• [Supplied data]:
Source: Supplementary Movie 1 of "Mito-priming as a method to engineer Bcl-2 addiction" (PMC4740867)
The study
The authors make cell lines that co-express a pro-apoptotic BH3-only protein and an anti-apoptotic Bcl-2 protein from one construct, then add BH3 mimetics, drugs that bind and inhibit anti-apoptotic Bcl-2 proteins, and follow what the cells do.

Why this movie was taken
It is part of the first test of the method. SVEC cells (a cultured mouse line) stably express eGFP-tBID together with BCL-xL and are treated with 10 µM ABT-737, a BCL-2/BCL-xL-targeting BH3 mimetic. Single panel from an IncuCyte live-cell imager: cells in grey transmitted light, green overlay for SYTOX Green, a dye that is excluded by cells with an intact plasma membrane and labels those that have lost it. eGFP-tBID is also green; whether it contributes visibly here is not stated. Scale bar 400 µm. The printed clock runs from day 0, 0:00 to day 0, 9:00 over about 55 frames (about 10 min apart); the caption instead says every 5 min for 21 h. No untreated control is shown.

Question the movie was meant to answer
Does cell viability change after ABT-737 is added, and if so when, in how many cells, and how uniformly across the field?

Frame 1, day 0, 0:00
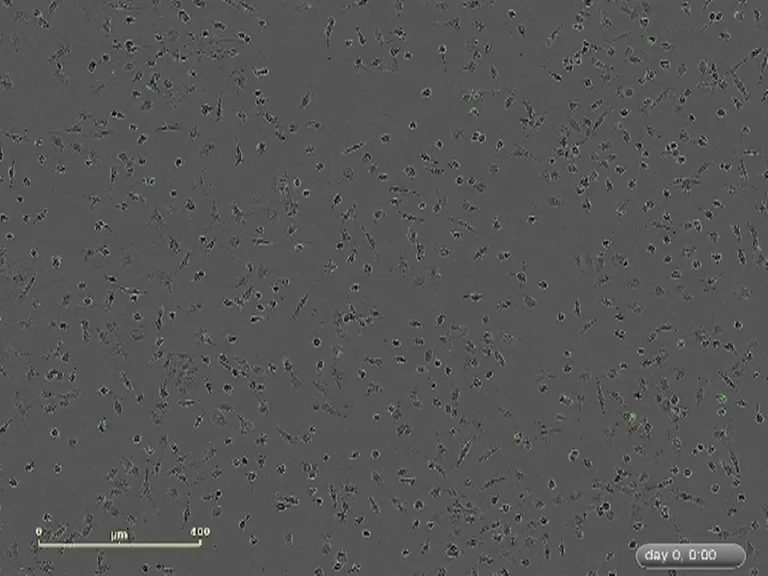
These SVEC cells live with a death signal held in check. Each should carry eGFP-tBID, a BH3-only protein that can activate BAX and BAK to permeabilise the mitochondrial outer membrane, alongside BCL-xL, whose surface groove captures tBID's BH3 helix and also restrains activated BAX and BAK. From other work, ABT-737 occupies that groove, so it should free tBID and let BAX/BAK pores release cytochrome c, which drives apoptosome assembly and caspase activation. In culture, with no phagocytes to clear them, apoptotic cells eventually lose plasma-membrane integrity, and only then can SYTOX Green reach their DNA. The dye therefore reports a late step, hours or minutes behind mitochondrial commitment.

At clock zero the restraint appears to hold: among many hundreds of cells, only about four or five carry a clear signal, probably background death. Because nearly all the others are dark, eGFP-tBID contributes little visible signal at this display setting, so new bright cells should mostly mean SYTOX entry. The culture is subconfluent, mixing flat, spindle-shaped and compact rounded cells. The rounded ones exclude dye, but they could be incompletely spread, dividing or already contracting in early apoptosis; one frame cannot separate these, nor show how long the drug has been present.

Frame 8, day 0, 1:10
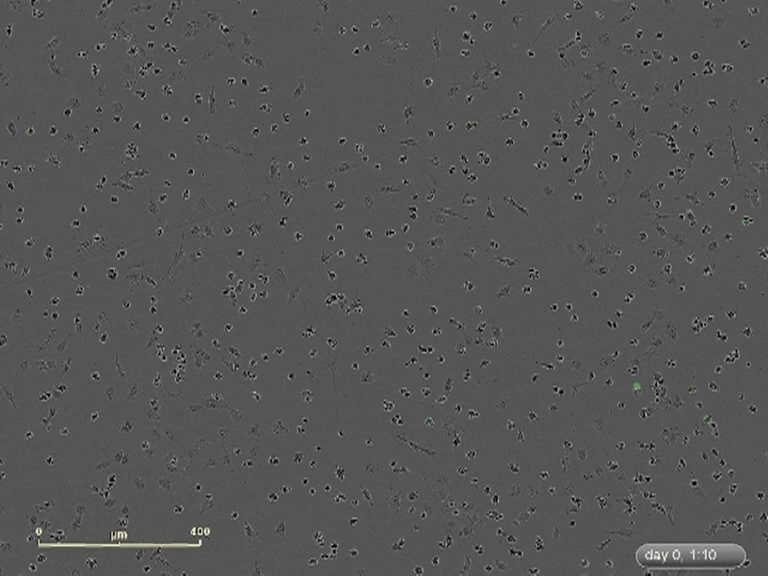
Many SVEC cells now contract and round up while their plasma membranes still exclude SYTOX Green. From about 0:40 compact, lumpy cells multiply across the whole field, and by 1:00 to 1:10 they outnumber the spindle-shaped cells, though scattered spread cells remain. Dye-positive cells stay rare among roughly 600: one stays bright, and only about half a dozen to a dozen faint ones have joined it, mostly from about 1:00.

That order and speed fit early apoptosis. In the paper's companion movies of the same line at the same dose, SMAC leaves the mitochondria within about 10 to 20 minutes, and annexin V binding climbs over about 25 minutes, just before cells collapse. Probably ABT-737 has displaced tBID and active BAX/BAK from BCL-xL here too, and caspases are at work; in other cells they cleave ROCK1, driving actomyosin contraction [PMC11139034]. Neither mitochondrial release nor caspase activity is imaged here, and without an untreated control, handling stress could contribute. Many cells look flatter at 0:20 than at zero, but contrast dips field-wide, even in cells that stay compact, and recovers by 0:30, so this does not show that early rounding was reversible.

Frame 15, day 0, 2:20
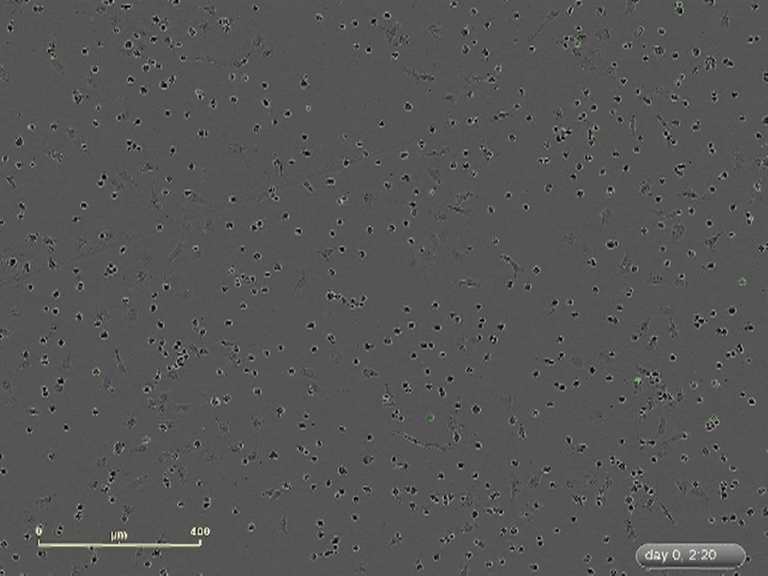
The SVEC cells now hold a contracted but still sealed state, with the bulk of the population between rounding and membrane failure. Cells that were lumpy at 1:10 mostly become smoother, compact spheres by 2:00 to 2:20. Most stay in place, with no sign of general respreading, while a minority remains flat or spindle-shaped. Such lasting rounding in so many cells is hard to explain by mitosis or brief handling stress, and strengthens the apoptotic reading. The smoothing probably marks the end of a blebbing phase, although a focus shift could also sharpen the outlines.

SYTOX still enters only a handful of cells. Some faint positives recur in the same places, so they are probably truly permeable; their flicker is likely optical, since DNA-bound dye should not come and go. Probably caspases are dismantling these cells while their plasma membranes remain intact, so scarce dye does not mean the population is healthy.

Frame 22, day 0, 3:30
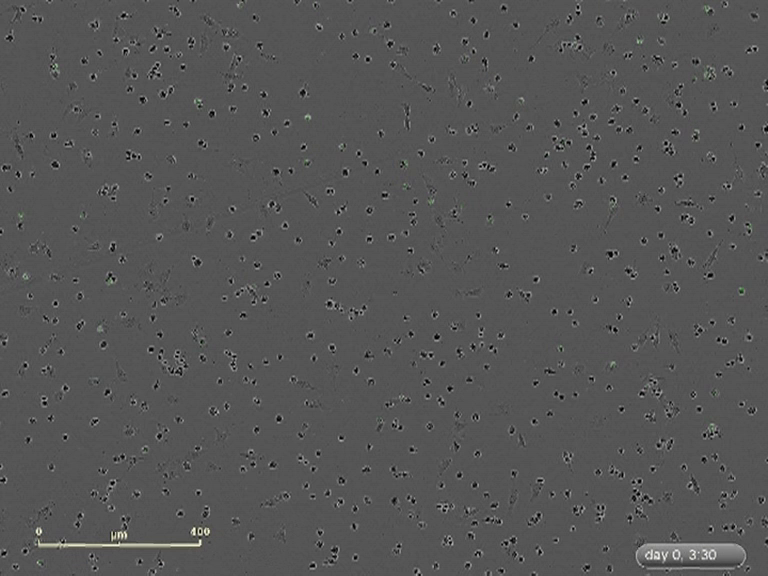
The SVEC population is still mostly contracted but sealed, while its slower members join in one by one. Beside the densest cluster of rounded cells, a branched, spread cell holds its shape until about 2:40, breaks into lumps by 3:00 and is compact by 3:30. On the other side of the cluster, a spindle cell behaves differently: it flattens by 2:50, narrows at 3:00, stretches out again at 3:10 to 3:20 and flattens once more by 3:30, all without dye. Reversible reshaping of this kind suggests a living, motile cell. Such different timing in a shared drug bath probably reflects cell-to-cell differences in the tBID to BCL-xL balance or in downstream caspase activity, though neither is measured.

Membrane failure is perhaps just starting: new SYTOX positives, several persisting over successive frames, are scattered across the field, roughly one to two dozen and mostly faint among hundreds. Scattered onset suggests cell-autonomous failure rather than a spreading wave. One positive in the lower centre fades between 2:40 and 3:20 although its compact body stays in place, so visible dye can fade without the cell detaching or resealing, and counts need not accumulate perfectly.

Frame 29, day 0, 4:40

---

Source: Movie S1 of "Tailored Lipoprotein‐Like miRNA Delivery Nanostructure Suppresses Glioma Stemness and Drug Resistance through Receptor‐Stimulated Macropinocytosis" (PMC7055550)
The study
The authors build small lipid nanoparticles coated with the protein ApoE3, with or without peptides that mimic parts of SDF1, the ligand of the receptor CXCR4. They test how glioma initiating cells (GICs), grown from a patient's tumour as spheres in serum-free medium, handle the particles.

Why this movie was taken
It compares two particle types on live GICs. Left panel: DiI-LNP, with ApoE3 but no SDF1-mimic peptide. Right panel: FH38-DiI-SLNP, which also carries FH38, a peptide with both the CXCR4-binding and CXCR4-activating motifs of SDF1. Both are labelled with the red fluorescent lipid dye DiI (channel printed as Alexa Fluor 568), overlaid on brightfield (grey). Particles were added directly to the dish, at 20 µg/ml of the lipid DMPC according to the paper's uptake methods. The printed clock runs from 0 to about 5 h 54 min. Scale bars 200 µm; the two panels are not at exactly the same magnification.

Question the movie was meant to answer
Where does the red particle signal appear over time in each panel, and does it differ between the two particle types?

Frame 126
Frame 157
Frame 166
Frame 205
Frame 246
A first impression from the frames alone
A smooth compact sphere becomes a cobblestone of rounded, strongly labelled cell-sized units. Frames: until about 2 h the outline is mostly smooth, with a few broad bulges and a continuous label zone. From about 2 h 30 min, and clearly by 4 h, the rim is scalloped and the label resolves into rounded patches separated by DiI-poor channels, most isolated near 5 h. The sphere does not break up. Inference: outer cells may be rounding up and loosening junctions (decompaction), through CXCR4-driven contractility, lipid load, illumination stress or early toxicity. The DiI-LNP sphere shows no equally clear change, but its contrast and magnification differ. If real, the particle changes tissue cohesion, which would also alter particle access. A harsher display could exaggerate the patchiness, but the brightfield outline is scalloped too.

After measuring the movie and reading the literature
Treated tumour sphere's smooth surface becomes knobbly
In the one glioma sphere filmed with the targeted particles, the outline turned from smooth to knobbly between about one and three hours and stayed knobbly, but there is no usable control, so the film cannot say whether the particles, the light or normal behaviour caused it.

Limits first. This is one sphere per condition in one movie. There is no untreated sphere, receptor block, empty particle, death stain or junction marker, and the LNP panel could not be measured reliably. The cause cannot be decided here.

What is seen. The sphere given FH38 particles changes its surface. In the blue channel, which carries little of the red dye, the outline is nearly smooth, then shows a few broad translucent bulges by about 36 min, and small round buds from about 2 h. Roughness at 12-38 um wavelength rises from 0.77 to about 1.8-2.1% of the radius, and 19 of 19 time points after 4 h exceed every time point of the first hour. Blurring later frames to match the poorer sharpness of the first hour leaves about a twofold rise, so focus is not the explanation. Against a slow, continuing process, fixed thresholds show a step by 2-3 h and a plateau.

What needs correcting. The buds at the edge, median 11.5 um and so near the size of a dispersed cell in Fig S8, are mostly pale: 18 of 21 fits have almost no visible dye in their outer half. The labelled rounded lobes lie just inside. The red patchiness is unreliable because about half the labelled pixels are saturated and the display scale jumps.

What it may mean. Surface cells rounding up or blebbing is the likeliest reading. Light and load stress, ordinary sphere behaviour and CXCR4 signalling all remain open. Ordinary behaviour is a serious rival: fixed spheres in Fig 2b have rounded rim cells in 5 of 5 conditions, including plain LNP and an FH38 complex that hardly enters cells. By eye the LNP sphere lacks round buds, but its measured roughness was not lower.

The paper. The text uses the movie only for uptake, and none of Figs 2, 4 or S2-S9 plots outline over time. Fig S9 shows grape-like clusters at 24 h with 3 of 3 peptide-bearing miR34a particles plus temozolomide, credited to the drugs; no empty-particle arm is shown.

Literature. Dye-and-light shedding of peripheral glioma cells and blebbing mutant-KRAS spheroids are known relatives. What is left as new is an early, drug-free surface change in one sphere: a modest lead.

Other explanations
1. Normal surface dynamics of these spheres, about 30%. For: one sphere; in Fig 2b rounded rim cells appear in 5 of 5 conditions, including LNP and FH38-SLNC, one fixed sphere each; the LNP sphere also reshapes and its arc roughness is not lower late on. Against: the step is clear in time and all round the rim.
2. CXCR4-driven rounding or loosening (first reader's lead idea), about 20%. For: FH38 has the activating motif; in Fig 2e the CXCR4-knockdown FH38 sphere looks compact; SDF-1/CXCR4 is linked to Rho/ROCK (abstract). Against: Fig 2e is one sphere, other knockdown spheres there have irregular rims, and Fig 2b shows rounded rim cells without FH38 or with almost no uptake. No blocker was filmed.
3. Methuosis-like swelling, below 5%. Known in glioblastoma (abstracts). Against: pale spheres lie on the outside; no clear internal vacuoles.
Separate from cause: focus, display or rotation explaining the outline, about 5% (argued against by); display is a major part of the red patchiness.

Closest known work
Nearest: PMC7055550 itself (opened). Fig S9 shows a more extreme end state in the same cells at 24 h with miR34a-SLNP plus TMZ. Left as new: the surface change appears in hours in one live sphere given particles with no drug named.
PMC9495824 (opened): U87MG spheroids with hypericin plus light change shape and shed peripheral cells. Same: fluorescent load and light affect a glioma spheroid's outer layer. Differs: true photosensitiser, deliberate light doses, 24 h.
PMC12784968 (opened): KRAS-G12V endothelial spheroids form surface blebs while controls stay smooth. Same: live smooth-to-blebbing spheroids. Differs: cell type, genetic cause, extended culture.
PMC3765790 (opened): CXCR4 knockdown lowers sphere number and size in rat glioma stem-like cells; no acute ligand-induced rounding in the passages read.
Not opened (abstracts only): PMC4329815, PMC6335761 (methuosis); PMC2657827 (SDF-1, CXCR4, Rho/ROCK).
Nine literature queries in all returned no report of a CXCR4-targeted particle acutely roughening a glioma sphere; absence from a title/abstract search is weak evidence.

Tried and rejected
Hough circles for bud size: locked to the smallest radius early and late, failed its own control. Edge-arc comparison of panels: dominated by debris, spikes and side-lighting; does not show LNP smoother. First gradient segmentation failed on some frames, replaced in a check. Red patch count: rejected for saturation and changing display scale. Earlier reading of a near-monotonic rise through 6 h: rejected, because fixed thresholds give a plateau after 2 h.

* * *

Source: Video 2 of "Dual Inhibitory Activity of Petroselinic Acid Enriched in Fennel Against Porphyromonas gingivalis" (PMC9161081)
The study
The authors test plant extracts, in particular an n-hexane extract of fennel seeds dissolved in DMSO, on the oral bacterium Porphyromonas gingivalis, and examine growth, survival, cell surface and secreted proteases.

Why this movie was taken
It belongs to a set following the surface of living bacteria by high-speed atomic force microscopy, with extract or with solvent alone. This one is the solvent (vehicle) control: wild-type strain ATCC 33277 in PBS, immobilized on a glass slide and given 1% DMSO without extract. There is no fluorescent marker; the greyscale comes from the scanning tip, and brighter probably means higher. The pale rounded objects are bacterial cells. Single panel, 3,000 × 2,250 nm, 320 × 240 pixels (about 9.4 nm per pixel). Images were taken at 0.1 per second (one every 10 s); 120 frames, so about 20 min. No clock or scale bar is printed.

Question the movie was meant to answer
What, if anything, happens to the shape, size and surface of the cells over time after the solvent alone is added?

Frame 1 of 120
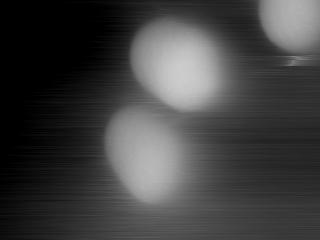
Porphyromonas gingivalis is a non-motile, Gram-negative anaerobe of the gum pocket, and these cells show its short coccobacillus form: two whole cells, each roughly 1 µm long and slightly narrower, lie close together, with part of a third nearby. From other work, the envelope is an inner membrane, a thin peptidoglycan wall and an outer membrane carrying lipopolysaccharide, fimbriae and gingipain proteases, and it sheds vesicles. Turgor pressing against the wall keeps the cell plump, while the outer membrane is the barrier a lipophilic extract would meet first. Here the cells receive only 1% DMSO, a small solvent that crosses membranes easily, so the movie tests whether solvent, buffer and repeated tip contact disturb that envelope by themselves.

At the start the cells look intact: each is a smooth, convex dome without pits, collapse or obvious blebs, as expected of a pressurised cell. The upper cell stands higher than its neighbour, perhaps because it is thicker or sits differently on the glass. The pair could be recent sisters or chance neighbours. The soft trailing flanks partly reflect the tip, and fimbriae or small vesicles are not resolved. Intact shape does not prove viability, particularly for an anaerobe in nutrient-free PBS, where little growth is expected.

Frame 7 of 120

• [Action item]:
From the material above, please return each line containing "mimic".

• [Response area]:
The authors build small lipid nanoparticles coated with the protein ApoE3, with or without peptides that mimic parts of SDF1, the ligand of the receptor CXCR4. They test how glioma initiating cells (GICs), grown from a patient's tumour as spheres in serum-free medium, handle the particles.
It compares two particle types on live GICs. Left panel: DiI-LNP, with ApoE3 but no SDF1-mimic peptide. Right panel: FH38-DiI-SLNP, which also carries FH38, a peptide with both the CXCR4-binding and CXCR4-activating motifs of SDF1. Both are labelled with the red fluorescent lipid dye DiI (channel printed as Alexa Fluor 568), overlaid on brightfield (grey). Particles were added directly to the dish, at 20 µg/ml of the lipid DMPC according to the paper's uptake methods. The printed clock runs from 0 to about 5 h 54 min. Scale bars 200 µm; the two panels are not at exactly the same magnification.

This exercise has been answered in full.